Copy all the data exactly, except the pictures.

#### PROVIDED MATERIAL

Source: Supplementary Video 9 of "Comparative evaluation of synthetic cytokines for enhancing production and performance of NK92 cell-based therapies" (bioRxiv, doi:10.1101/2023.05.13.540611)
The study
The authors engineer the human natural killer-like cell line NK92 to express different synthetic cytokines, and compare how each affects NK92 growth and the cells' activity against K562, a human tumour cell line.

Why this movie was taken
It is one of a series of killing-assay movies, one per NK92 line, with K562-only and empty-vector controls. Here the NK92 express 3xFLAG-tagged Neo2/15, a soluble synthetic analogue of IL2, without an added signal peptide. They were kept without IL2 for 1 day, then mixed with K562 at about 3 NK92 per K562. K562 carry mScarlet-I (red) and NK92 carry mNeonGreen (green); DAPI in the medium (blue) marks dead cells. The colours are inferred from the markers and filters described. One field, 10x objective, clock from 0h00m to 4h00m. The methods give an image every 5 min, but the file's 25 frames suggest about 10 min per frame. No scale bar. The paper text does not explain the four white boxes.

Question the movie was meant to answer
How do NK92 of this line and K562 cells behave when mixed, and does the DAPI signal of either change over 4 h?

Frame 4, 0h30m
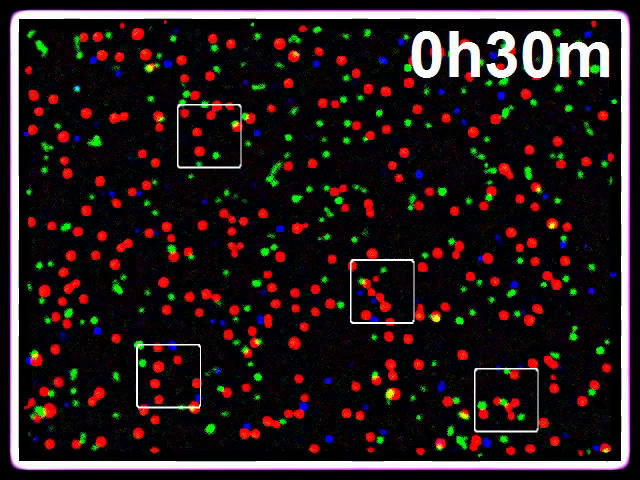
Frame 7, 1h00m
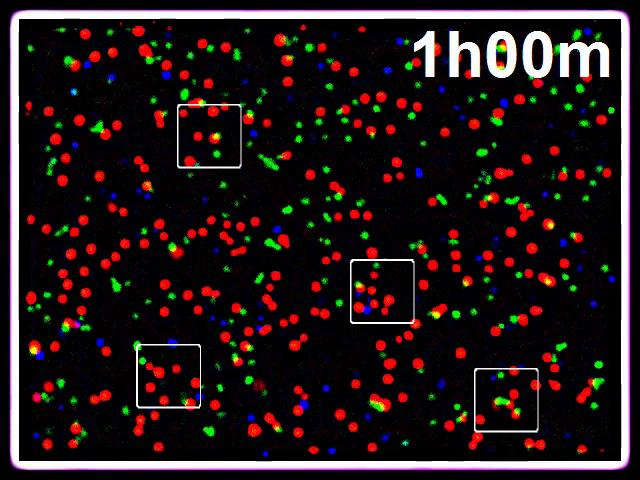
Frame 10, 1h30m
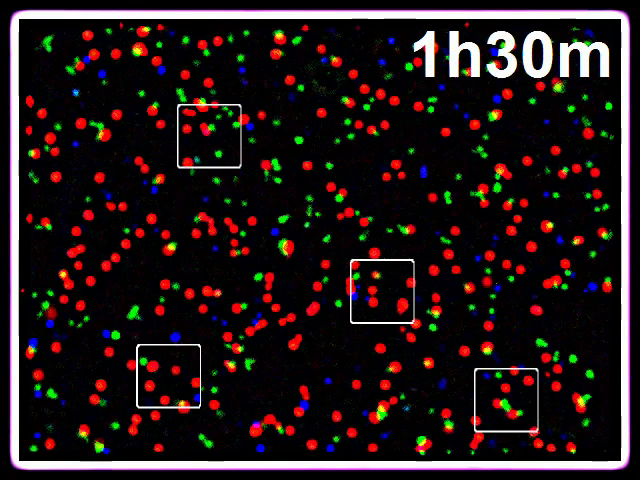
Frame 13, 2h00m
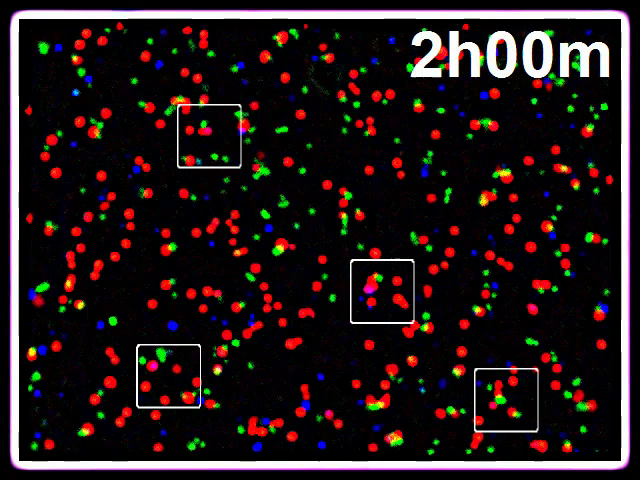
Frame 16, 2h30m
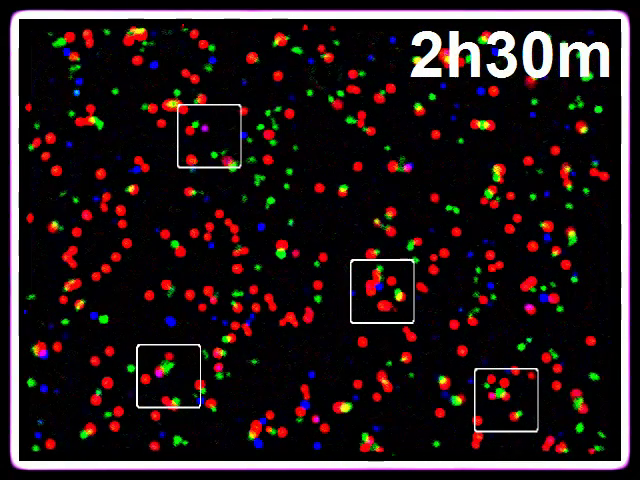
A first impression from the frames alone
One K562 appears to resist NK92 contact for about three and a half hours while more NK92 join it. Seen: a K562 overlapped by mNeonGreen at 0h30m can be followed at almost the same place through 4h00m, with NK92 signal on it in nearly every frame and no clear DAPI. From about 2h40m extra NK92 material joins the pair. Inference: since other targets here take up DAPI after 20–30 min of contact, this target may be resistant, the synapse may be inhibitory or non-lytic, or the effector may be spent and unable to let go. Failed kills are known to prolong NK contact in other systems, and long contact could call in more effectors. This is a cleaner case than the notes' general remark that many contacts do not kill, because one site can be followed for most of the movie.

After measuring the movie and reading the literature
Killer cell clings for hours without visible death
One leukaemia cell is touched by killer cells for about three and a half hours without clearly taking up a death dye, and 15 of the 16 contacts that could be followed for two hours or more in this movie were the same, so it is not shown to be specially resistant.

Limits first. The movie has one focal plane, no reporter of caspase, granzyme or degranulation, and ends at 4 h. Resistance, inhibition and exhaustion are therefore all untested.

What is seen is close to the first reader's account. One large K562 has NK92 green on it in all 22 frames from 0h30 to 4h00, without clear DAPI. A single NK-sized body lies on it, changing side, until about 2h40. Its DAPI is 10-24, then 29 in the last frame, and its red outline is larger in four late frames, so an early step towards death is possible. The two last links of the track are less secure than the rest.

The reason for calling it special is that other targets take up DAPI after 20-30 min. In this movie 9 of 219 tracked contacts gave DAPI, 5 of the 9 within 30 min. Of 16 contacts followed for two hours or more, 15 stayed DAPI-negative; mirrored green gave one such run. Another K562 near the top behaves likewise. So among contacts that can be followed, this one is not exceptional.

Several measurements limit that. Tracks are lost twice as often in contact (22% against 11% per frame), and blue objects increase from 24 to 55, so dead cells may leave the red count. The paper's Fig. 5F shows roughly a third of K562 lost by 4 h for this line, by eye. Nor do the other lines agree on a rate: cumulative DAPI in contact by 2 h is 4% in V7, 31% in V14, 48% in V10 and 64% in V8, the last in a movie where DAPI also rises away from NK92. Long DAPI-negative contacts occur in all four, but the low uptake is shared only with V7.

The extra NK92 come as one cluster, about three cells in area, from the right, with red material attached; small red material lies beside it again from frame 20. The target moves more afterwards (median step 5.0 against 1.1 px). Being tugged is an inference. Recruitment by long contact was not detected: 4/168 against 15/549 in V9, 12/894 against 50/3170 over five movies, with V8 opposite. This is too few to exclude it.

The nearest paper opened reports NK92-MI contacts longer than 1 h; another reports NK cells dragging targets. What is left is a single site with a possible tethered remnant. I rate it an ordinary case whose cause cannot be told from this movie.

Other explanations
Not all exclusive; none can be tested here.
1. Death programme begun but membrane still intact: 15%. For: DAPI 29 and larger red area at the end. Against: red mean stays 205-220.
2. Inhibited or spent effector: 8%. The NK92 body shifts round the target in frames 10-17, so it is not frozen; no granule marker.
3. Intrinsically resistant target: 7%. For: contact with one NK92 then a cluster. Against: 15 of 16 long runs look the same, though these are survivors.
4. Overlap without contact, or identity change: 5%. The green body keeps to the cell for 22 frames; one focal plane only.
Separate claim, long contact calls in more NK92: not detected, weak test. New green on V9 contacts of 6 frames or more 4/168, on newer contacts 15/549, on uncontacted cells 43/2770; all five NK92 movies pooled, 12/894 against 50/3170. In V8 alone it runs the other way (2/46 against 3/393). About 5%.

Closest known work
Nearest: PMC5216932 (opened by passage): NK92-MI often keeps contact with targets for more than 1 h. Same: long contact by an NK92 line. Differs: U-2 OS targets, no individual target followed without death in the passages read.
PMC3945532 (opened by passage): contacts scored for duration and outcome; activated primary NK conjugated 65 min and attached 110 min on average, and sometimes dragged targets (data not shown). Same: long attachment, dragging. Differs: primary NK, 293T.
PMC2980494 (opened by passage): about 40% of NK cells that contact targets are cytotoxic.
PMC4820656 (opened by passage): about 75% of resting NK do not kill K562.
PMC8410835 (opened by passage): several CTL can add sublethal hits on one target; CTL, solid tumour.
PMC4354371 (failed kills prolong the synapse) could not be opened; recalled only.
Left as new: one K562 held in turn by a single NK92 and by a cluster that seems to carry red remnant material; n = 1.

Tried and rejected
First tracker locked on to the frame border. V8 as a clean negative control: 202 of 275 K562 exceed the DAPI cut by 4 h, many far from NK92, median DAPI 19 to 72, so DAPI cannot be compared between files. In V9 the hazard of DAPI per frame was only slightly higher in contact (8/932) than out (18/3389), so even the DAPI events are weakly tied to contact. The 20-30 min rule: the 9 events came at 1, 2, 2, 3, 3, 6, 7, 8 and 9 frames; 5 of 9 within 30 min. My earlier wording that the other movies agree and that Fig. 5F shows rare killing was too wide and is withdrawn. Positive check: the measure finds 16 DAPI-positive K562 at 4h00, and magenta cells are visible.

########

— COMPLETED TASK —
Source: Supplementary Video 9 of "Comparative evaluation of synthetic cytokines for enhancing production and performance of NK92 cell-based therapies" (bioRxiv, doi:10.1101/2023.05.13.540611)
The study
The authors engineer the human natural killer-like cell line NK92 to express different synthetic cytokines, and compare how each affects NK92 growth and the cells' activity against K562, a human tumour cell line.

Why this movie was taken
It is one of a series of killing-assay movies, one per NK92 line, with K562-only and empty-vector controls. Here the NK92 express 3xFLAG-tagged Neo2/15, a soluble synthetic analogue of IL2, without an added signal peptide. They were kept without IL2 for 1 day, then mixed with K562 at about 3 NK92 per K562. K562 carry mScarlet-I (red) and NK92 carry mNeonGreen (green); DAPI in the medium (blue) marks dead cells. The colours are inferred from the markers and filters described. One field, 10x objective, clock from 0h00m to 4h00m. The methods give an image every 5 min, but the file's 25 frames suggest about 10 min per frame. No scale bar. The paper text does not explain the four white boxes.

Question the movie was meant to answer
How do NK92 of this line and K562 cells behave when mixed, and does the DAPI signal of either change over 4 h?

Frame 4, 0h30m
Frame 7, 1h00m
Frame 10, 1h30m
Frame 13, 2h00m
Frame 16, 2h30m
A first impression from the frames alone
One K562 appears to resist NK92 contact for about three and a half hours while more NK92 join it. Seen: a K562 overlapped by mNeonGreen at 0h30m can be followed at almost the same place through 4h00m, with NK92 signal on it in nearly every frame and no clear DAPI. From about 2h40m extra NK92 material joins the pair. Inference: since other targets here take up DAPI after 20–30 min of contact, this target may be resistant, the synapse may be inhibitory or non-lytic, or the effector may be spent and unable to let go. Failed kills are known to prolong NK contact in other systems, and long contact could call in more effectors. This is a cleaner case than the notes' general remark that many contacts do not kill, because one site can be followed for most of the movie.

After measuring the movie and reading the literature
Killer cell clings for hours without visible death
One leukaemia cell is touched by killer cells for about three and a half hours without clearly taking up a death dye, and 15 of the 16 contacts that could be followed for two hours or more in this movie were the same, so it is not shown to be specially resistant.

Limits first. The movie has one focal plane, no reporter of caspase, granzyme or degranulation, and ends at 4 h. Resistance, inhibition and exhaustion are therefore all untested.

What is seen is close to the first reader's account. One large K562 has NK92 green on it in all 22 frames from 0h30 to 4h00, without clear DAPI. A single NK-sized body lies on it, changing side, until about 2h40. Its DAPI is 10-24, then 29 in the last frame, and its red outline is larger in four late frames, so an early step towards death is possible. The two last links of the track are less secure than the rest.

The reason for calling it special is that other targets take up DAPI after 20-30 min. In this movie 9 of 219 tracked contacts gave DAPI, 5 of the 9 within 30 min. Of 16 contacts followed for two hours or more, 15 stayed DAPI-negative; mirrored green gave one such run. Another K562 near the top behaves likewise. So among contacts that can be followed, this one is not exceptional.

Several measurements limit that. Tracks are lost twice as often in contact (22% against 11% per frame), and blue objects increase from 24 to 55, so dead cells may leave the red count. The paper's Fig. 5F shows roughly a third of K562 lost by 4 h for this line, by eye. Nor do the other lines agree on a rate: cumulative DAPI in contact by 2 h is 4% in V7, 31% in V14, 48% in V10 and 64% in V8, the last in a movie where DAPI also rises away from NK92. Long DAPI-negative contacts occur in all four, but the low uptake is shared only with V7.

The extra NK92 come as one cluster, about three cells in area, from the right, with red material attached; small red material lies beside it again from frame 20. The target moves more afterwards (median step 5.0 against 1.1 px). Being tugged is an inference. Recruitment by long contact was not detected: 4/168 against 15/549 in V9, 12/894 against 50/3170 over five movies, with V8 opposite. This is too few to exclude it.

The nearest paper opened reports NK92-MI contacts longer than 1 h; another reports NK cells dragging targets. What is left is a single site with a possible tethered remnant. I rate it an ordinary case whose cause cannot be told from this movie.

Other explanations
Not all exclusive; none can be tested here.
1. Death programme begun but membrane still intact: 15%. For: DAPI 29 and larger red area at the end. Against: red mean stays 205-220.
2. Inhibited or spent effector: 8%. The NK92 body shifts round the target in frames 10-17, so it is not frozen; no granule marker.
3. Intrinsically resistant target: 7%. For: contact with one NK92 then a cluster. Against: 15 of 16 long runs look the same, though these are survivors.
4. Overlap without contact, or identity change: 5%. The green body keeps to the cell for 22 frames; one focal plane only.
Separate claim, long contact calls in more NK92: not detected, weak test. New green on V9 contacts of 6 frames or more 4/168, on newer contacts 15/549, on uncontacted cells 43/2770; all five NK92 movies pooled, 12/894 against 50/3170. In V8 alone it runs the other way (2/46 against 3/393). About 5%.

Closest known work
Nearest: PMC5216932 (opened by passage): NK92-MI often keeps contact with targets for more than 1 h. Same: long contact by an NK92 line. Differs: U-2 OS targets, no individual target followed without death in the passages read.
PMC3945532 (opened by passage): contacts scored for duration and outcome; activated primary NK conjugated 65 min and attached 110 min on average, and sometimes dragged targets (data not shown). Same: long attachment, dragging. Differs: primary NK, 293T.
PMC2980494 (opened by passage): about 40% of NK cells that contact targets are cytotoxic.
PMC4820656 (opened by passage): about 75% of resting NK do not kill K562.
PMC8410835 (opened by passage): several CTL can add sublethal hits on one target; CTL, solid tumour.
PMC4354371 (failed kills prolong the synapse) could not be opened; recalled only.
Left as new: one K562 held in turn by a single NK92 and by a cluster that seems to carry red remnant material; n = 1.

Tried and rejected
First tracker locked on to the frame border. V8 as a clean negative control: 202 of 275 K562 exceed the DAPI cut by 4 h, many far from NK92, median DAPI 19 to 72, so DAPI cannot be compared between files. In V9 the hazard of DAPI per frame was only slightly higher in contact (8/932) than out (18/3389), so even the DAPI events are weakly tied to contact. The 20-30 min rule: the 9 events came at 1, 2, 2, 3, 3, 6, 7, 8 and 9 frames; 5 of 9 within 30 min. My earlier wording that the other movies agree and that Fig. 5F shows rare killing was too wide and is withdrawn. Positive check: the measure finds 16 DAPI-positive K562 at 4h00, and magenta cells are visible.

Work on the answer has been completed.